My son has a fever and some other symptoms, and my wife and I were talking about finding a pediatrician. This led to a discussion about whether it's even worth bothering. We both remember that back in the 1970s, doctors (GPs) here in the US seemed to make serious efforts to diagnose colds, flus, and illnesses. My wife recalls it was normal for them to take throat cultures, do bloodwork to check white blood cell counts, temperature, and so forth. She remembers that sometimes the doctor would decide on a diagnosis after the visit (I would assume to go look in a book and research the symptoms). I recall similar experiences.
Fast forward to the late 1990s and 2000s.... when my wife or I have gone in for minor ailments, we've both had the experience of doctors shotgunning our diagnosis: i.e., half-attentively listen to our problems, do a cursory check of the lungs and ears, not do any more physical checks, then just say that some sort of virus is going around. Typically the doctor would then scratch up some Rx's for something like doxycycline, nasonex, and promethazine and bid us adieu. I'm not talking about one doctor... this is the typical sequence with seven doctors we've had in three different places we've lived in TX and OK.
Does our experience agree with anyone else's? Is our memory flawed or has there been some change in recent decades about how GPs approach diagnosis? Is it possible that new doctors are less technically informed than "old school" doctors used to be? Are we supposed to actually ask for a detailed examination (is there some code word)? Is there a trick to increase our odds at finding a doctor willing to check things out completely, for example using a DO instead of an MD or avoiding a multi-doctor practice? Many will say "word of mouth" but I don't trust it since by the reviews I've seen on Google Maps and ratemd.com, people seem to put emphasis on doctor cheeriness, wait time, and submissiveness about wanted prescriptions.

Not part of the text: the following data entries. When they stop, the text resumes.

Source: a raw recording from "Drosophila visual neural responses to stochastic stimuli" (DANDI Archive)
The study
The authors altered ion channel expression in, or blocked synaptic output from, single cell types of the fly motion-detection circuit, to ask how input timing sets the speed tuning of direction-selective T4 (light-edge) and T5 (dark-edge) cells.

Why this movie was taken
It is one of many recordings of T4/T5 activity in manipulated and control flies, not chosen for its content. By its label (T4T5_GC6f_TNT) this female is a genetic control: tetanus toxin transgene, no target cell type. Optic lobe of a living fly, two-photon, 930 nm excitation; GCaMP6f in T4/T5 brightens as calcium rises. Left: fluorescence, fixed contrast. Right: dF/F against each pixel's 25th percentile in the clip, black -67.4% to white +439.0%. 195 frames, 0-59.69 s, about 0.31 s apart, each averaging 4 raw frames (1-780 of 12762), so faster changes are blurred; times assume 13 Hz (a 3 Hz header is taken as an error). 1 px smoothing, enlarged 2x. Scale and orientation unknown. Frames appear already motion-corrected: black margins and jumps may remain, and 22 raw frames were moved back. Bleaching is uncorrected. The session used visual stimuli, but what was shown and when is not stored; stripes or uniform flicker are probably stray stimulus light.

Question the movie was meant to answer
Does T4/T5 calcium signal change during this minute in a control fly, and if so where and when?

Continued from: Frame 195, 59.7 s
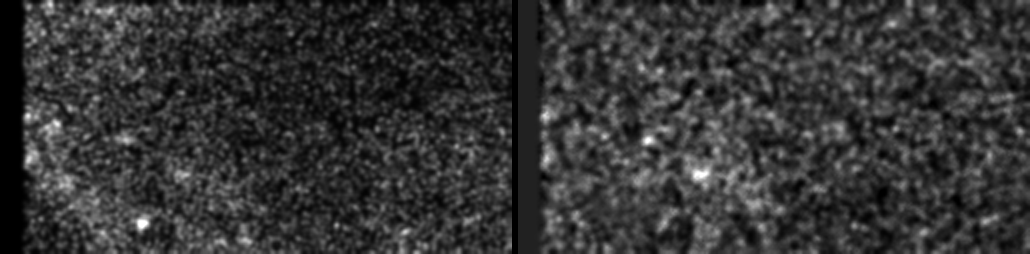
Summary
T4 and T5 neurons compare differently timed inputs from neighbouring points of the eye. In other work T4 answers moving light edges and T5 dark edges (PMC5582866), and GCaMP6f reports their calcium here. In this control, tetanus toxin has no target cell type, so the inputs should still work. The T4/T5 processes were mostly near rest but entered brief activations about 10-13 s apart, each lasting about 2-3 s. At 10.5-12.9 s calcium rose beside the curved band, then in groups progressively farther out, along a bent course. A weaker activation at 23.1-25.5 s followed a similar order. At 33.5-36.0 s the order reversed, from the far margin toward the band, and 45.8-48.6 s repeated this weakly. A fifth began beside the band at 59.1-59.7 s. The front moved on from each site within about a second. A uniform background, probably stray stimulus light, rose during the first, third and fifth and fell during the second and fourth. Light and dark edges alternately crossing a retinotopic map, in two opposite directions, are the likeliest cause.

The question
Yes: T4/T5 calcium changes in four brief episodes, plus a fifth onset. A weaker rise toward the far margin also opens the recording (0.3-0.9 s), and another comes at 21.2-22.8 s. The main site is the tissue between the curved band and far margin; the band itself joins all four full episodes, at 11.1-12.0, 23.7-24.9, 34.8-35.7 and 48.0-48.6 s. Frames at 12.0-12.9, 24.0-24.6 and 34.2-35.7 s show the changes best, against quiet frames such as 30 and 55 s. The background light changes level about every 12 s, at closely matching times in two other control recordings, which supports a stimulus rather than spontaneous activity. The answer is clear for the existence, timing and order of the rises, but partial for their size and exact course, because registration cuts distort some frames. The stimulus is inferred, not recorded. T4 versus T5 is only suggested by the sign of the light change; direction tuning and any effect of toxin cannot be judged.

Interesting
1. Recruitment order reverses between the first two and next two episodes, in the band as well as in the outer group. The same columns may be driven by opposite motion, through different subtypes or weakly selective processes. Sure of the reversal, unsure of its cause. Test: align responses to recorded edge direction and label single subtypes.

2. The band and the outer group are active together in all four full episodes, and each has its own moving front. They could be two neuropils or layers sharing one retinotopic input. Sure of the pairing, less so of the anatomy. Test: add a structural marker, then map receptive fields in each region.

3. Episodes with rising light are stronger than those with falling light in the same direction: the first exceeds the second, and the third exceeds the fourth. T4 may respond more than T5 in this plane, but the rising episode always came first, so adaptation is a rival. Moderately sure of the difference, unsure of its cause. Test: interleave light and dark edges in random order, with a calcium-insensitive red reference.

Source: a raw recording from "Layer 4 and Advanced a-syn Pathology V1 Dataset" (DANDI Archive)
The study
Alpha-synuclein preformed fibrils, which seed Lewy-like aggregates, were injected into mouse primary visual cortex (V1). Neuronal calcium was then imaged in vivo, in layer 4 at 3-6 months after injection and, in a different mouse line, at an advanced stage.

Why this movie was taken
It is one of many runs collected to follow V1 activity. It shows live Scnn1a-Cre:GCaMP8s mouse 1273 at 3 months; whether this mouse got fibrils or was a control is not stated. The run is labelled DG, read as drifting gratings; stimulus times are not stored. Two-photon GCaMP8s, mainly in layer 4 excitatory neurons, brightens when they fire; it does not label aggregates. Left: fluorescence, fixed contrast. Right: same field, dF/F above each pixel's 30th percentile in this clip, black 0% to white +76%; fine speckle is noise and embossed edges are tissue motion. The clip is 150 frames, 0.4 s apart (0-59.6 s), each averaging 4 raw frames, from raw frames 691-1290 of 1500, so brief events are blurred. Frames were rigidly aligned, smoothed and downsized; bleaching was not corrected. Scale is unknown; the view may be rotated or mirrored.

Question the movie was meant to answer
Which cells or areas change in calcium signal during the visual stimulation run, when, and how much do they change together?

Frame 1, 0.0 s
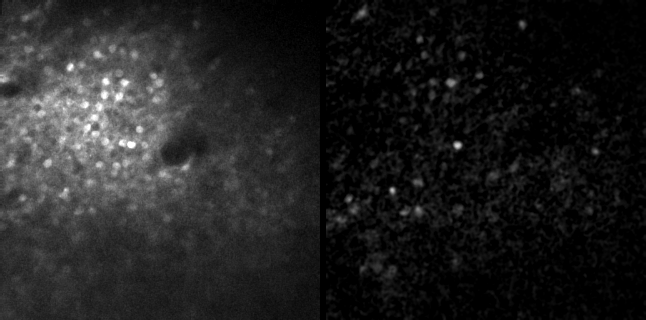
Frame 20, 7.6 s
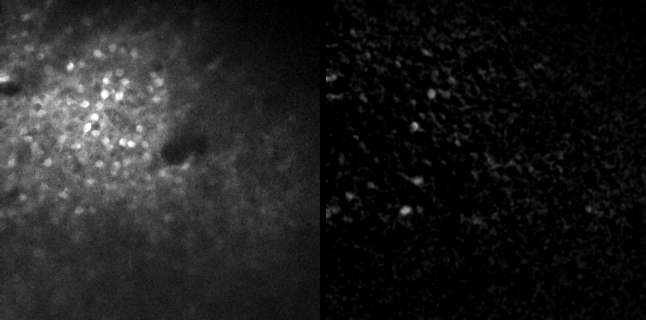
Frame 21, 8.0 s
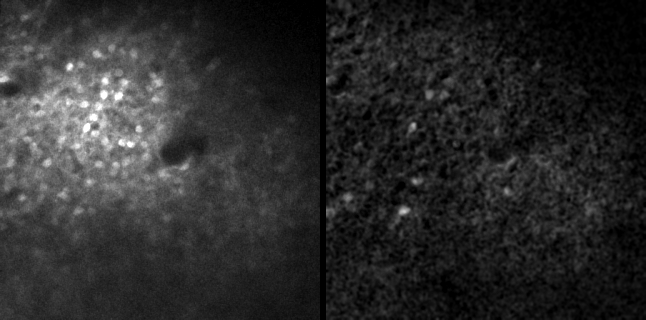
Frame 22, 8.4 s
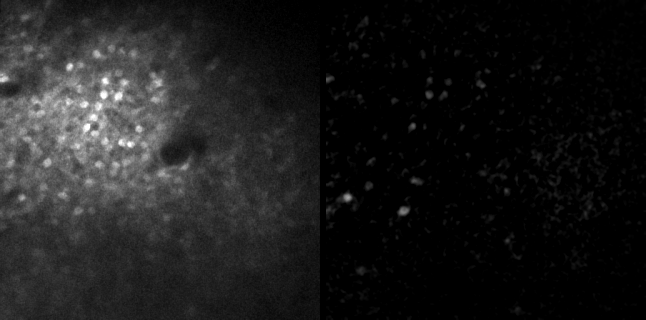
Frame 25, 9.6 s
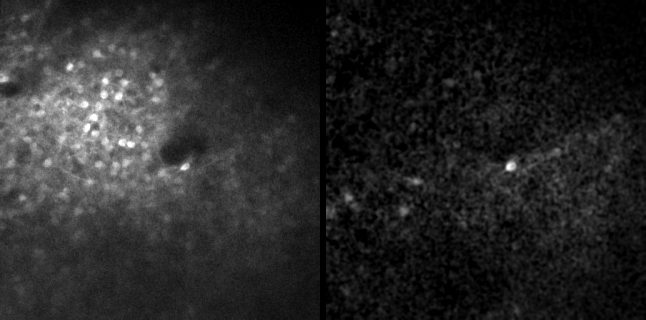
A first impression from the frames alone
Two groups of cells seem to take turns: A, B, A, B, with B's recurrence missed in the notes. Seen: set A is up at 0-3 s and returns in overlapping form at 34-47 s. Set B also returns. What look like the same upper-cluster and far-side-vessel somata light at about 15-17 s and again at 52-59.6 s. The vessel-facing edge soma shows at 15-20 s and at about 51-54 s. The haze region is active in both B periods (12.0-16.4 s and 50.4-52.0, 58.8-59.6 s). The core A soma shows no raised signal in sampled B frames. The order is not exact: the vessel-margin pair of 9.6-16.8 s does not return as strongly. Haze onsets at 12.0 and 50.4 s are about 38 s apart, and the A recurrences have roughly that spacing. Inference: this could be two co-tuned groups in a repeating grating sequence, two network states, or chance overlap of slowly active cells.

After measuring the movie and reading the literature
Cell groups re-light, but alternation is not established
In one minute of mouse visual cortex imaging some of the same nerve cells (8 of 14 in one group, 7 of 16 in another) light up again about 35 to 40 seconds later, but this is no more whole-population repetition than slowly changing activity can give by chance, and the activity passes through several patterns rather than swapping between two.

What could not be tested comes first: there is no grating log, no behaviour record, and only one minute of averaged frames. Tests of population recurrence that keep shared structure came out against the claim.

Layer 4 neurons here stay bright for many seconds in small groups, and some return. Three of three named cells of the proposed second group light at 15-20 s and again after 50 s with compact footprints at the same pixels. Outside the haze, 8 of 14 cells of the second group and 7 of 16 of the first returned, with three crossovers. So about half re-light and half do not. The haze also returns, 16% above its usual ratio to the core. Averaging or excerpting cannot place the same cells twice, but a short excerpt can make two visits look like a cycle.

The alternation is less tidy. The core cell of the first group is active from 0 to 8 s and again from 22 s, not 34 s. Its two periods are weakly alike (r 0.23), the second group's better (0.57, then 0.24), and another pattern fills 22-28 s. The second group's cells outlast the haze.

Population similarity peaks at 38.8 s. Shifting cells independently makes this look decisive; keeping shared patterns makes it ordinary (p 0.115-0.23). None of five other movies passes the matched test. Against this reading, the two groups' traces oppose each other more than under any shift, and the chosen windows beat 99.3% of rotations, though they were chosen on these data. Power is low: only a large injected alternation was found.

Six of six movies share a 4.0 s brightness rhythm in phase by raw-frame number. It could be the grating trial, but it is nearly uniform over each field, about 3-4% everywhere, so laser or detector modulation is equally possible. It does not establish stimulus drive. The haze, unlike the cells, follows image jitter (r 0.45), pointing to movement, arousal or motion artefact.

The nearest opened paper, PMC8376248, already reports reactivating ensembles in mouse visual cortex; greater correlation among similarly tuned cells is also known (PMC4338011). What is left as new is a two-group order in one clip of one mouse, unproven. No source paper was found and the mouse's treatment is unknown, so nothing here bears on fibrils. Verdict: real re-lighting of some cells; alternation and its cause untested. The decisive step is aligning all 1500 frames to the grating log.

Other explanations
1. Co-tuned groups under repeated or same-orientation gratings, about 22%.
For: a 4 s cycle on a shared raw-frame clock; main-movie similarity rises at block lags 9 and 10 (0.17, 0.13); haze falls at about 16.8 and 52.4-52.8 s, near trough times.
Against: no stimulus log; no common recurrence lag in the other movies; not above surrogates; the 4 s rhythm may be instrumental and so may not mark trials.

2. Behavioural or arousal state as main cause, about 15%; a likely contributor to the haze.
For: haze ratio correlates with residual jitter (r 0.45, 0 of 130 shifts as large; a second haze measure r 0.43, 2%); jitter peaks, 0.69, at 50-52.8 s.
Against: A (r -0.13, p 0.68) and B somata (r 0.05, p 0.84) do not follow jitter; B stays up at jitter 0.23 (53-57 s); jitter is also high (0.59) at 0-8 s with haze at 1.022. No running or pupil record.

3. Focus or tissue motion producing false cells, about 3% for the somata.
For: residual shifts 0.25-0.30 px SD, PC1-focus r -0.32, blur at 52 s.
Against: compact footprints recur while neighbours stay flat or go the other way. Motion could contribute to the haze.

4. Different neurons taken for the same: rejected for the 3 named B somata.

5. Processing. Averaging 4 frames and taking a 60 s excerpt blur events and limit the number of recurrences, and the excerpt choice could make two visits look like a cycle. They cannot put the same soma at the same pixels twice. The right panel's per-pixel baseline could exaggerate absence, but left-panel traces agree. No zero frame differences or monotonic fading. Saturation (29-34% of pixels in two A cells, 14% in the upper B soma) caps amplitudes, not on/off timing.

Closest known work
Nearest: PMC8376248 (passages opened): recurring ensembles in awake mouse visual cortex, spontaneous and during gratings, found from frame similarity and compared with shuffles. Same: groups of the same cells reactivate. Differs: layer 2/3, 5 min sessions, known stimulus, no fibrils. Left as new here: only the particular two-group order in one layer 4 clip, which is not established.
- PMC4338011 (passages opened): cells with similar preferred direction are more correlated during stimulation (awake r -0.14 with direction difference). Makes co-tuning ordinary; no A-B-A-B claim.
- PMC5519560 (passages opened): layer 2/3 neuropil is strongly grating-driven and carries direction information; no large haze patch with a boundary in the passages read.
- PMC4974656 (passages opened): weak spatial clustering of tuning in mouse V1, length about 40 um.
- PMC6971207 (passages opened): Scnn1a layer 4 cells imaged with gratings; different question and method.
- PMC8643497 (passages opened): fibril-seeded mice show more activity and whisking-related synchrony in somatosensory layer 2/3; treatment is unknown here, so no link can be made.
- PMC11015011 (abstract only): neurons activated and neurons inactivated by the same stimulus, a possible analogue of opposed groups.

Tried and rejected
- Cell-by-cell circular shifts: made 38.8 s look highly significant; too liberal because they destroy shared modes.
- Shifting each shared mode or randomising its phases: can retain a mode's own recurrence, so nearly blind to a one-mode alternation. Replaced by short-memory surrogates plus injection, which still have slightly less short-lag similarity than the data (0.24 v 0.37 at 4 s).
- Window-transfer test (r 0.62; no haze 0.58; named cells removed 0.55): best or near best of 75 rotations, p 0.04-0.053. Window-overlap rotation: 0.7%. Both suggestive but circular.
- Best-ABAB search: main 0.63, p 0.57; 0.61, p 0.42; weak power.
- 4 s rhythm as proof of stimulus drive: withdrawn after it proved nearly uniform over the field. An earlier phase-fold permutation test reached p < 0.05 in only 4 of 6 movies (rec_16239127 0.09, rec_16239391 0.11), and in rec_16239122 a 5.9 s component was slightly larger. Soma correlations 0.8 s apart showed no obvious break at the cycle boundary (not tested).
- Fixed grating order from the raw-frame clock: not testable, as fields differ visibly between the same mouse's runs.
- One script stopped at the haze Fisher test; jitter was rerun in checks, haze overlap was not.

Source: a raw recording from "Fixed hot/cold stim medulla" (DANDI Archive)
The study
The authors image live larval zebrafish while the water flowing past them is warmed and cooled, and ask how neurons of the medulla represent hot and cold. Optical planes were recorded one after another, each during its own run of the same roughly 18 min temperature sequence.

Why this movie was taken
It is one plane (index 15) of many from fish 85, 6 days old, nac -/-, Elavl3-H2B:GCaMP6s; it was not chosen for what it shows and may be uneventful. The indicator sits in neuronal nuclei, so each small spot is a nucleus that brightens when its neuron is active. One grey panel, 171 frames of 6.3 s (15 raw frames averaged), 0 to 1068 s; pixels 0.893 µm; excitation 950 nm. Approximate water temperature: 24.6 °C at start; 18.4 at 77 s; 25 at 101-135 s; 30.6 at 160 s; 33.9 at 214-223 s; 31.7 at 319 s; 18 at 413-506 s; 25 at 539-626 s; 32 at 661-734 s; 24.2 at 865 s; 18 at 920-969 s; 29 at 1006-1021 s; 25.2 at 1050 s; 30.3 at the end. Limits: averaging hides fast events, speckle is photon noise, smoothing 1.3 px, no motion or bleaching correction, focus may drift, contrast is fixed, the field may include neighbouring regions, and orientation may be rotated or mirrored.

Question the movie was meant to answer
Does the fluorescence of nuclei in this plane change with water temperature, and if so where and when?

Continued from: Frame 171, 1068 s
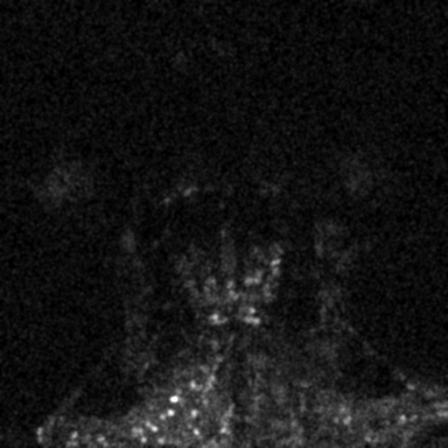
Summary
A larval zebrafish takes on the temperature of its water, so its hindbrain must turn thermal input, relayed in other work from trigeminal and somatosensory neurons, into suitable swimming. Here nuclear GCaMP6s reports slow calcium changes in the ventral hindbrain. Each of three coolings (to 77, 413 and 920 s) recruited neurons of the rostral broad tissue first, then a bilateral transverse row in the midline column. Nuclei in a lateral ganglion-like cluster also lit in each cold period and stayed almost silent in the warm. During the cold holds much of this activity adapted, while a curved chain in the broad tissue and some lateral-edge nuclei lasted longer. Rewarming silenced most of it each time. Warming brought up a different pattern: short rows, a chain at one column edge and mainly one side of the broad tissue (163, 207-220, 647-653 and 1068 s). A related but more bilateral response came at 1005 s, and steady warmth evoked little. Column and broad tissue also burst together at steady temperature (471, 609, 722, 936 and 967 s), probably through arousal or swimming. Focus drifted with water temperature.

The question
Yes, for populations; only partly for single neurons. The cold or cooling response is best supported: it recurred in all three coolings (57-75, 396-408 and 898-905 s), ended with rewarming (88-107, 528-540 and 980-986 s), and the same fish's neighbouring plane repeated it in its own run. The ganglion-like cluster followed cold and ignored the 471, 609 and 722 s bursts, as a sensory input should. The warming pattern recurred in every warming from 25 °C or above and again from 18 °C; two more dorsal planes of this fish also brightened at these times. In the column, warming nuclei hardly overlapped with the repeated cold ones, although the depth in view also differed. Tonic cold signals are plausible; sustained heat coding is weak, resting on single nuclei. The arc dimmed with every warming, but its brightness followed focus more closely than temperature.

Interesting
1. Different nuclei of the ganglion-like cluster led in each cooling. Cold-sensing neurons may take turns through adaptation, or depth may bring new cells into view. Confidence is high that the cluster prefers cold, low on why its members change. Volumetric imaging over repeated identical coolings, with a ganglion marker, would test this.

2. Bursts differ with temperature: at 18 °C (471, 936 and 967 s) they used the cold row and faded slowly, while at 25 and 32 °C (609 and 722 s) they ended within one to two frames and used a different pattern. Cold may prolong or redirect arousal or motor activity. Confidence is moderate that the bursts are real, low on their cause. Separate runs also burst at 578-609 s, so an unrecorded cue is possible there. Simultaneous tail tracking, then paralysis with motor-nerve recording, would separate sensory from motor drive.

3. A tenth of the broad-tissue response was reached near 23 °C in the second cooling, which fell continuously from 32 °C, but near 20-21 °C in the other two, which began near 24-25 °C. The recruitment threshold may depend on recent temperature or rate. Confidence is low, as temperatures are interpolated and focus moves. Ramps of varied rate and starting temperature, with a depth-stable nuclear label, would test it.

So as things stand now, we want to bring our kid in but we're hesitant about the idea of getting nothing but 5 minutes of time, an antibiotic, and whatever the pharma rep is pushing.
Somehow I suspect that basically I'm asking about shopping for a doctor. I know. But it's hard to call it shopping when I haven't been able to find a good one, ever, and I suspect there is a systemic problem. Maybe my expectations are too high. Please enlighten me.